SEOUL, - Seorang biksu Buddha yang berasal Korea Selatan dalam keadaan kritis setelah melakukan aksi bakar diri. Demikian disampaikan pemerintah Korsel, Minggu (8/1/2017).
Biksu berusia 64 tahun tersebut melakukan aksi bakar diri sebagai protes kesepakatan kompensasi antara Jepang dan Korea Selatan terkait budak seks di masa Perang Dunia II.
Biksu itu mengalami luka bakar tingkat tiga di segala tubuhnya dan kerusakan serius di berbagai organ vitalnya.
Saat ini dia dalam keadaan tidak sadarkan diri dan tidak cuma mampu bernapas dengan disokong alat bantu. Demikian staf RS Universitas Nasional Seoul.
Aksi bakar diri itu terjadi pada Sabtu (7/1/2017), dalam sebuah aksi unjuk rasa di Seoul yg menyerukan pemberhentian Presiden Park Geun-hye.
Dalam catatannya, biksu itu menyebut Park sebagai pengkhianat terkait kesepakatan yg ditekennya bersama Jepang pada 2015.
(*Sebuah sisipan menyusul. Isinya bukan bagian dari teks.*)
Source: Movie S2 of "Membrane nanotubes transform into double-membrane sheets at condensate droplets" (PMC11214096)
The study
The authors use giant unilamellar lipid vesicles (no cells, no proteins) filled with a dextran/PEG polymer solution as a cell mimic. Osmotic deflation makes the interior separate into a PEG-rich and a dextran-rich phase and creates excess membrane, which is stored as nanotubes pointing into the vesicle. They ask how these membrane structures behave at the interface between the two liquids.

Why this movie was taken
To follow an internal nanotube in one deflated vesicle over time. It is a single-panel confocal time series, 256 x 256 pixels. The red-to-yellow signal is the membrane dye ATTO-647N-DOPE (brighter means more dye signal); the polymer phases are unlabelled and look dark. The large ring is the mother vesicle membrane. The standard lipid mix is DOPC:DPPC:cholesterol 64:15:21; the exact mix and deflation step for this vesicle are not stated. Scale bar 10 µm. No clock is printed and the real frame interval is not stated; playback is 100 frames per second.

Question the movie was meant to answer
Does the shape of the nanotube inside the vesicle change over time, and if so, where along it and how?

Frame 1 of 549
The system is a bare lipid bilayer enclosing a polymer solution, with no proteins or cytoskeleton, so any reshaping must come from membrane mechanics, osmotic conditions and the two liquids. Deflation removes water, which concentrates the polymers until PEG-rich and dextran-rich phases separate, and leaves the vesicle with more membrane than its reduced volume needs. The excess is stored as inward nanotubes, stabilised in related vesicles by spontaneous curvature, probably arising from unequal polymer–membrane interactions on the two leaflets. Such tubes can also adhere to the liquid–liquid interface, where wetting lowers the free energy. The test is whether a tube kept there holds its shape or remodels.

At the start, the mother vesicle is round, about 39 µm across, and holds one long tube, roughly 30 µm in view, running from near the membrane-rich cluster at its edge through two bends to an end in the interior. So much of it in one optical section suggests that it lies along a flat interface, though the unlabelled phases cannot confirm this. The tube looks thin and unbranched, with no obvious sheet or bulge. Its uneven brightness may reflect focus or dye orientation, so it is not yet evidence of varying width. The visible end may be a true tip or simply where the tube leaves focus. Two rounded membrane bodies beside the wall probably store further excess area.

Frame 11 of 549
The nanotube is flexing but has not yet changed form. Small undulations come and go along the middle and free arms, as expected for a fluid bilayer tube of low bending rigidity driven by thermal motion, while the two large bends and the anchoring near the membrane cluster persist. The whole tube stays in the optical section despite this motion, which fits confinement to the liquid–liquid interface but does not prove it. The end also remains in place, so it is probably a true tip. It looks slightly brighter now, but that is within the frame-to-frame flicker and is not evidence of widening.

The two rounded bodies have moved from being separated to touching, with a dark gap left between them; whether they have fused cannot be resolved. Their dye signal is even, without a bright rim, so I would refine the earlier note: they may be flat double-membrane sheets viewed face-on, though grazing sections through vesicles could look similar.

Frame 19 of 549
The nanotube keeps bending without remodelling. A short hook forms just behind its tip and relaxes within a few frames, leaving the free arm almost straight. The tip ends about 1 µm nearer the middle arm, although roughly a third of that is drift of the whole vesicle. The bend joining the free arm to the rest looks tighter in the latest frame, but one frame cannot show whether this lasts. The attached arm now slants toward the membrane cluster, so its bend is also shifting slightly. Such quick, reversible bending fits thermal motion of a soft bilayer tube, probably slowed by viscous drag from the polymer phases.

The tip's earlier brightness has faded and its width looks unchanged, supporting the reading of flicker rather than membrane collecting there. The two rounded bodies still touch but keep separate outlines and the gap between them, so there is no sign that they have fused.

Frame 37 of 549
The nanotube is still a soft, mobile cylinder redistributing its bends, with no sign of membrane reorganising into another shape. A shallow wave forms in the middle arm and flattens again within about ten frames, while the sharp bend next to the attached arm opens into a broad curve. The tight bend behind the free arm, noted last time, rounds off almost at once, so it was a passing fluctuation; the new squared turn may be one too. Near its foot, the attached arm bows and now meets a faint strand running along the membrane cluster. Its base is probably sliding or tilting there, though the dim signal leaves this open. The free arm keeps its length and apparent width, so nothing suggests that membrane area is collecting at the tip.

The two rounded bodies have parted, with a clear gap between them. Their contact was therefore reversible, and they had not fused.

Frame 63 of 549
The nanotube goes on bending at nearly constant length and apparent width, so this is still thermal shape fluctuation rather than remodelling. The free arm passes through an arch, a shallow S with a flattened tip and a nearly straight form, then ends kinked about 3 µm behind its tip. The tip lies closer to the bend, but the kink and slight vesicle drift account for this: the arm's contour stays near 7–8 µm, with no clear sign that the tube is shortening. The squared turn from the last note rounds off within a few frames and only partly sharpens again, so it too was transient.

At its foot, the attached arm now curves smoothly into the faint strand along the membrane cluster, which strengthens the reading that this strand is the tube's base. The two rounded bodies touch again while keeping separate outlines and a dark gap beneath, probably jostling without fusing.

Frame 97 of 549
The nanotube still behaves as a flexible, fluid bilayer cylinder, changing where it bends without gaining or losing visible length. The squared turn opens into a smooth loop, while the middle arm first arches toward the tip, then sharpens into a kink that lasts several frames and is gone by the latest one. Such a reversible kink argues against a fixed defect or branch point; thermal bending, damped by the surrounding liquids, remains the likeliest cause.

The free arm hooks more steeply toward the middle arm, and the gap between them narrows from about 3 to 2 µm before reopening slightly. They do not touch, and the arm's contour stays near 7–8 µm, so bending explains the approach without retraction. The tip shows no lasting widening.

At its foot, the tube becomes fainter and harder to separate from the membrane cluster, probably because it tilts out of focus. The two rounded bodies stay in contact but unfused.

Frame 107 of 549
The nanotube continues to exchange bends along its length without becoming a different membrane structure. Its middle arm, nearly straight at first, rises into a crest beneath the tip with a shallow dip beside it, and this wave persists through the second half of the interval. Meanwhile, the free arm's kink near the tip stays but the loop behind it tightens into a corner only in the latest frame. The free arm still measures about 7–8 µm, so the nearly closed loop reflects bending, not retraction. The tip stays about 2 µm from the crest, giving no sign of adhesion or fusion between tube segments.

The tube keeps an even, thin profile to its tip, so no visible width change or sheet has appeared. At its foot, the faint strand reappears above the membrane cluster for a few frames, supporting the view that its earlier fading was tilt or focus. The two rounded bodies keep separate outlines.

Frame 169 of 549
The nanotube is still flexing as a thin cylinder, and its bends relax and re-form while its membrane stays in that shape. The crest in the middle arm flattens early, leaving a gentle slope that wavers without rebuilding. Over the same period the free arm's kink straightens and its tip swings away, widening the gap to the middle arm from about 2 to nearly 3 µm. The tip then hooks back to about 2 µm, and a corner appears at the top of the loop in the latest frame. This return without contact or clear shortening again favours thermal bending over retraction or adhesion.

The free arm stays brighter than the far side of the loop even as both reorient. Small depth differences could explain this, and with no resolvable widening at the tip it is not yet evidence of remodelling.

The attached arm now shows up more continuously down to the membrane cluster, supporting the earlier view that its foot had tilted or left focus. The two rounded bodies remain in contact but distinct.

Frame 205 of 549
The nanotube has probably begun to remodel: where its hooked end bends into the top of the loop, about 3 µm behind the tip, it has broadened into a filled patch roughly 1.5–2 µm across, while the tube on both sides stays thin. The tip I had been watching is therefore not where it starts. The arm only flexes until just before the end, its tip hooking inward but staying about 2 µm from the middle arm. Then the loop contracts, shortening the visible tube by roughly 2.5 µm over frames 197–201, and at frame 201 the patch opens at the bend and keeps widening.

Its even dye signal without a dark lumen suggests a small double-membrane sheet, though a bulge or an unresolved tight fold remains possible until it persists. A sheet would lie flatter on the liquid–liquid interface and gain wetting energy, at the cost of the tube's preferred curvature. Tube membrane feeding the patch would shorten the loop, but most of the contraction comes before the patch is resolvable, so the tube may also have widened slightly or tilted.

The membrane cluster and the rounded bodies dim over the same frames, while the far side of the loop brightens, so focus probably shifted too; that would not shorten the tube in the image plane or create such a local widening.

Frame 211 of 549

Kesepakatan itu terkait upaya bagi mencari penyelesaian dan kompensasi terhadap sengketa lama Jepang dan Korea Selatan terkait para perempuan Korea yg menjadi budak seks tentara Jepang di masa Perang Dunia II.
Dalam kesepakatan itu, Jepang berjanji mulai membiayai sebuah yayasan yg berbasis di Seoul yg mulai membantu para korban perang itu.
Sementara itu, Korea Selatan berjanji mulai menghentikan kritikannya terhadap Jepang terkait persoalan ini.
Selain itu, pemerintahan Park juga berjanji mulai memerhatikan keluhan Tokyo terkait patung perunggu yg mengisahkan perbudakan seks di masa perang.
Patung itu didirikan tepat di depan kedutaan besar Jepang di Seoul sebagai bentuk kritik dan protes atas kekejaman di masa dulu itu.
Namun, kesepakatan itu selalu menuai kritik di Korea Selatan karena dianggap disepakati tanpa berkonsultasi dengan para korban atau keluarganya.
Para mahasiswa bahkan selama hampir sesuatu tahun melakukan aksi duduk di sekitar patung itu agar tak dirubuhkan pemerintahan Presiden Park.
Pada Jumat lalu, pemerintah Jepang sangat berang saat sebuah patung serupa didirikan di depan kantor konsulat Jepang di kota Busan.
Alhasil, Jepang menarik duta besarnya di Korea Selatan dan menunda seluruh pembicaraan terkait perekonomian.